The First Step: Preparing Rural Preservice Teachers to Support Multilingual Learners
DOI:
https://doi.org/10.31074/gyntf.2025.3.125.148Kulcsszavak:
teacher education, language minorities, teaching methods, curriculum development, multilingualismAbsztrakt
In an era of increasing linguistic diversity in K–12 classrooms, the responsibility for supporting Multilingual Learners (MLs) extends beyond English as a Second Language (ESL) and bilingual specialists to include all general education teachers. This need is particularly urgent in rural communities, where access to specialized personnel and resources is often limited. Yet, teacher education programs frequently face structural and curricular constraints.

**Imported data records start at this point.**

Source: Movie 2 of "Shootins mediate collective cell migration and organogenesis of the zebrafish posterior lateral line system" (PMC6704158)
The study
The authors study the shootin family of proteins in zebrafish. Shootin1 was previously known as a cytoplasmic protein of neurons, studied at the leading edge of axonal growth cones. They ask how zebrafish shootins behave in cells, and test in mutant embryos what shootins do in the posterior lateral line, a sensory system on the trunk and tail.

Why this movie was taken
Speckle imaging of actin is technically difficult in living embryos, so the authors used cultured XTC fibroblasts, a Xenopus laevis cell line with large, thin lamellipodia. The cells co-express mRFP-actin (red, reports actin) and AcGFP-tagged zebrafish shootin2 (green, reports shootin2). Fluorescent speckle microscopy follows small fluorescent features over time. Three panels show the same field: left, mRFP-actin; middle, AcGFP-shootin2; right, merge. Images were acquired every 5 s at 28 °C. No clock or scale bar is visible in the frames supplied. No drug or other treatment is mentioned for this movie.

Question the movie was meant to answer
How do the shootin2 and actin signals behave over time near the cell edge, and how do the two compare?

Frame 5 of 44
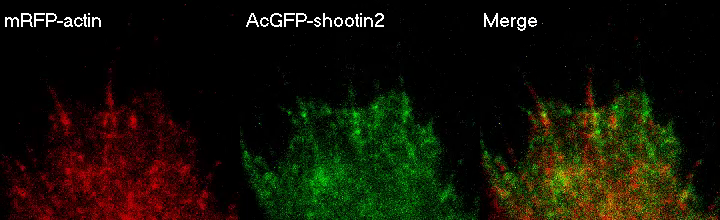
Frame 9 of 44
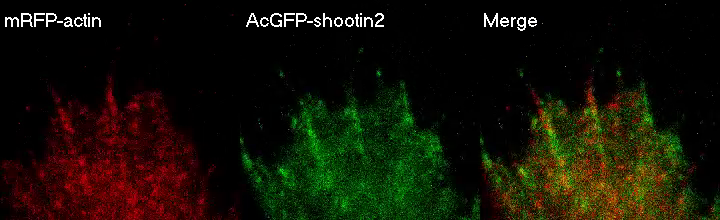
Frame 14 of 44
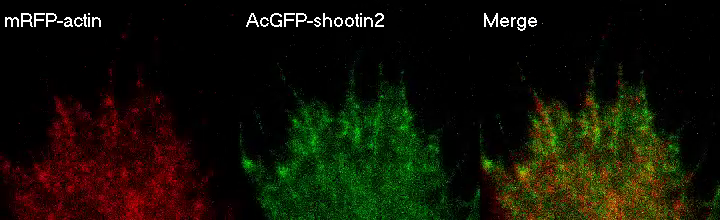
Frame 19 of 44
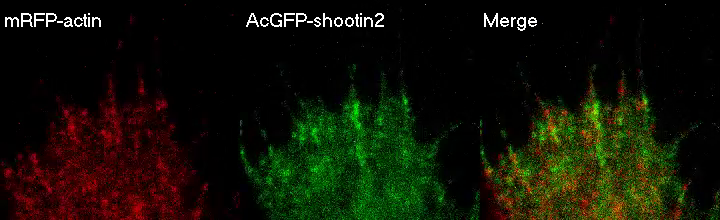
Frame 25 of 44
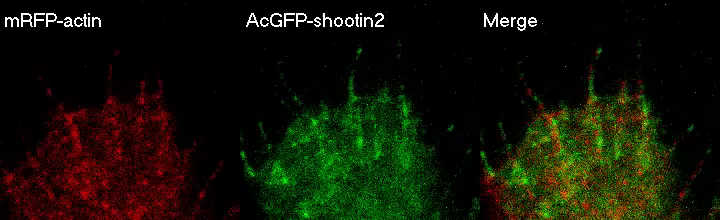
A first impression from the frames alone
Shootin2 loads and empties the same flowing actin root repeatedly, like irregular pulses. Seen: shootin2 makes a bright streak or focus at this root around frames 4, 13, 19-21, 29-31 and 40, with emptier states between them (8, 16, 25, 34), while an actin rib or shaft persists. Earlier notes found about 70% of the actin pattern but only about 20% of the shootin2 pattern retained over 5 s. Inference: shootin2 occupancy is regulated on a timescale of tens of seconds, beyond the supply of filaments. Candidates are local phosphorylation, a PIP3, Rac or Cdc42 pulse at the membrane, or cooperative binding. The intervals are uneven and few, so a true rhythm is unproven. Random exchange with noise could look similar.

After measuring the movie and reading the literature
Shootin2 flickers at one root; pulsing unproven
In one cell, shootin2 really does brighten and dim at the base of one protrusion while actin there stays steady, but most of the change resets within one 5-second frame and comparable flicker occurs elsewhere, so regulated pulses lasting tens of seconds are not shown.

The first reader saw shootin2 repeatedly fill and empty the base of one protrusion while its actin rib stayed, and proposed control over tens of seconds. The decisive tests, a soluble AcGFP control, faster imaging and signalling reporters, cannot be run on these files. What follows concerns one root in one cell, 41 unique frames.

The flicker is there. In an edge-following window, 5 of 9 listed bright frames are clearly bright and 3 of 4 listed empty frames clearly dim, while root actin is unchanged and whole-cell green varies by 2%. The root is never truly empty.

Regulated pulsing is not shown. A pulse lasting tens of seconds should link neighbouring frames. The root correlation is 0.25 at 5 s and 0.01 at 10 s; 22% of ordinary windows reach that first value. No period stands out (p=0.57). Injected pulses of 40% raise memory and variance, but 20% pulses would be missed.

Some measurements speak for the reader. The root fluctuates more than about 98% of 359 ordinary windows, and its negative correlation at 15-20 s is matched by only 0.3% of them. The root was picked because it flickered, the windows overlap, and 0 of 3 other ribs show the dip. I therefore raised the probability of slow loading at this root, but only to about 14%.

A simpler account fits most of the data. Actin kymographs show clean rearward streaks, while shootin2 mostly flickers. Shootin2 pattern retention is 0.41-0.43 of that of actin from 5 to 30 s across this cell, moving rearward with it. One part behaves like the actin pattern; the rest is redrawn within a frame. At the central root the ratio drifts from 0.42 to about 0.3, so weak extra decay is possible there.

What the redrawn part is remains untested. Shootin1 and shootin3, one cell each, retain 0.69 and 0.66 against 0.30. White noise does not close that gap, but slightly blurred noise added to the shootin1 movie does. Fast exchange, diffusion and imaging noise therefore cannot be separated.

The paper reports only equal speeds of shootin2 and actin, and its Fig. 2b kymograph shows varying spots without comment; Fig. 1 and the supplement add nothing on this. The nearest opened work is talin in XTC cells, mostly diffusing with a short-lived flowing part; AIP1 and capping protein exchange faster still. If the fast part is protein, it is a new example of a known behaviour. Low interest without a controlled repeat.

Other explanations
1. Regulated or quasi-regular loading over tens of seconds: about 14% (raised after). For: clear bright frames 4, 19, 20; root CV in the top 1.7%; lag 3-4 dip in the bottom 0.3%; ratio drift at this root. Against: lag-2 about 0, periodogram p=0.57, 0 of 3 other ribs with the dip, root chosen post hoc, no marker imaged.
2. Correlated imaging noise or codec alone, inside the 78% as one of its unseparated sources: cannot be excluded for the cell-wide fast component. Against its being the only cause at the root: larger fluctuation there than in 98% of ordinary windows and bright ribs visible in the images.
3. Fast exchange or diffusion, also inside the 78%: consistent with known actin binders in XTC cells, unmeasured here.
4. Filament supply or lateral rib movement: about 6%. For: the right root follows its actin (r=0.70, lateral contrast). Against at the central root: green-red r=0.05 despite +/-4 px search.
5. Focus or global brightness: about 2%. Whole-cell green CV 2.0%; root red unchanged; local focus untested.

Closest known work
NEAREST: PMC10733299 (opened): single-molecule talin1 in XTC lamellipodia; about 19% in a speckle state, the rest diffusing; flowing speckles leave actin at 0.104 per s. Same: an actin-adhesion clutch with a flowing part and a large mobile part. Differs: talin, with rates measured; here shootin2, in one cell, with no rates. PMC2654150 (opened): AIP1 leaves XTC actin at 1.1 per s; capping protein half-life about 1.2 s. Same: fast exchange on slower actin; differs: protein. PMC5539652 (opened): speckle review, diffusing probes blur. PMC6080949 (opened, keyword passages): shootin1a in netrin guidance; no pulses or lifetimes in those passages. PMC6704158 (opened): same movie, speed only. Left as new: at most a low shootin2 pattern retention in one cell, which correlated noise can also produce. Searches in checks gave no shootin2 pulse report.

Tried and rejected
My earlier wording that flicker occurs 'everywhere' and that noise is excluded because it exceeds white noise was too strong: correlated noise reproduces the retention. Fixed-path contrast traces depend on rib alignment and were replaced. Split halves were not used as a noise floor, because neighbouring pixels are correlated. The lag 3-4 dip was tested across 359 windows: rare, but not accepted as a rhythm because the root was preselected, the periodogram is flat (p=0.57) and 0 of 3 other ribs show it. White-noise pulse simulations give lag-1 near 0.3 when pulses equal the noise in variance, so lag-1 alone does not exclude them.

In many small, rural institutions, preservice teachers may take only one course focused on ML education, raising important questions about whether they are adequately prepared to work with MLs. This paper examines how a single, strategically designed course can meaningfully prepare future teachers to work with MLs in general education classrooms across various grade levels and content areas. Drawing on research from comprehensive teacher education models designed to prepare educators for multilingual classrooms, this paper shows how a “one-course model” can lay the foundation of preservice teachers’ knowledge, shape their dispositions, and begin to develop the skills needed to foster inclusive practices that support MLs. Through intentional pedagogical design, assignments, and high-impact practices, a one-course model can both introduce essential competencies and prepare preservice teachers to advocate for MLs. This paper, on the other hand, will also acknowledge its inherent limitations. This approach highlights how structural challenges in rural teacher education can be reframed as opportunities for innovation in preparing educators for linguistically diverse classrooms.